+++ Supplied data +++

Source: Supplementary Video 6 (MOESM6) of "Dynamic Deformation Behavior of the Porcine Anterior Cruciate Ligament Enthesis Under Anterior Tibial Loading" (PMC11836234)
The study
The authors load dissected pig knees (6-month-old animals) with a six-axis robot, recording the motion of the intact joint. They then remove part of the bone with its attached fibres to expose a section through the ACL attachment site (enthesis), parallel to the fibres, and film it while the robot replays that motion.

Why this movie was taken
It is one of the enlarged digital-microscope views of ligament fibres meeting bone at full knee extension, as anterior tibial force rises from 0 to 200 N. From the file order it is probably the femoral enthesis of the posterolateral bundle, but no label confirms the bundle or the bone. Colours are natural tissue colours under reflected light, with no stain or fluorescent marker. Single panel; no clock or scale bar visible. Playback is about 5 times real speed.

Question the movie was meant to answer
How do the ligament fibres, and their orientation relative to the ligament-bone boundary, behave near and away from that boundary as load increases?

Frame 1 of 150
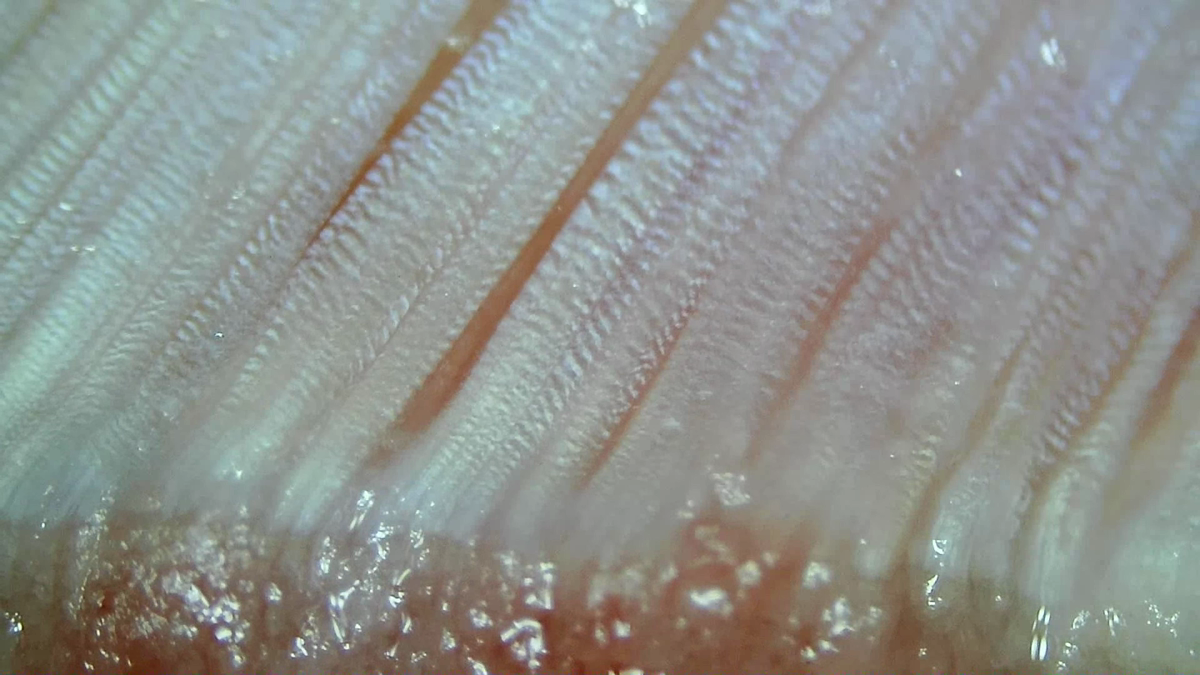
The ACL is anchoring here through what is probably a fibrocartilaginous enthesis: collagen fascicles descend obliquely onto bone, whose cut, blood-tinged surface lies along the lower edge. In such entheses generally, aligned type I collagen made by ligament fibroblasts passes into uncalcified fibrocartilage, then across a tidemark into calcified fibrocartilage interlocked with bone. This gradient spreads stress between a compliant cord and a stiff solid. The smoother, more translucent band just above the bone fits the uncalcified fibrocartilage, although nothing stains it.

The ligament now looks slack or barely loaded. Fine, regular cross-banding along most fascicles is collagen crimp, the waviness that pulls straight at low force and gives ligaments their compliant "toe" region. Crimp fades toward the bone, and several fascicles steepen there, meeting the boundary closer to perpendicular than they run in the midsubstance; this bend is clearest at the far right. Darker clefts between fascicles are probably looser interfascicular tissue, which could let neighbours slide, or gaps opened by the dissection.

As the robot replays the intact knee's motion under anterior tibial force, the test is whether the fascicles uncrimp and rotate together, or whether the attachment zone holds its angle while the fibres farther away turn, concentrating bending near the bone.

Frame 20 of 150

+++

▶ Activity
Omit all pictures while transcribing the entries verbatim.

▶ Completed task
Source: Supplementary Video 6 (MOESM6) of "Dynamic Deformation Behavior of the Porcine Anterior Cruciate Ligament Enthesis Under Anterior Tibial Loading" (PMC11836234)
The study
The authors load dissected pig knees (6-month-old animals) with a six-axis robot, recording the motion of the intact joint. They then remove part of the bone with its attached fibres to expose a section through the ACL attachment site (enthesis), parallel to the fibres, and film it while the robot replays that motion.

Why this movie was taken
It is one of the enlarged digital-microscope views of ligament fibres meeting bone at full knee extension, as anterior tibial force rises from 0 to 200 N. From the file order it is probably the femoral enthesis of the posterolateral bundle, but no label confirms the bundle or the bone. Colours are natural tissue colours under reflected light, with no stain or fluorescent marker. Single panel; no clock or scale bar visible. Playback is about 5 times real speed.

Question the movie was meant to answer
How do the ligament fibres, and their orientation relative to the ligament-bone boundary, behave near and away from that boundary as load increases?

Frame 1 of 150
The ACL is anchoring here through what is probably a fibrocartilaginous enthesis: collagen fascicles descend obliquely onto bone, whose cut, blood-tinged surface lies along the lower edge. In such entheses generally, aligned type I collagen made by ligament fibroblasts passes into uncalcified fibrocartilage, then across a tidemark into calcified fibrocartilage interlocked with bone. This gradient spreads stress between a compliant cord and a stiff solid. The smoother, more translucent band just above the bone fits the uncalcified fibrocartilage, although nothing stains it.

The ligament now looks slack or barely loaded. Fine, regular cross-banding along most fascicles is collagen crimp, the waviness that pulls straight at low force and gives ligaments their compliant "toe" region. Crimp fades toward the bone, and several fascicles steepen there, meeting the boundary closer to perpendicular than they run in the midsubstance; this bend is clearest at the far right. Darker clefts between fascicles are probably looser interfascicular tissue, which could let neighbours slide, or gaps opened by the dissection.

As the robot replays the intact knee's motion under anterior tibial force, the test is whether the fascicles uncrimp and rotate together, or whether the attachment zone holds its angle while the fibres farther away turn, concentrating bending near the bone.

Frame 20 of 150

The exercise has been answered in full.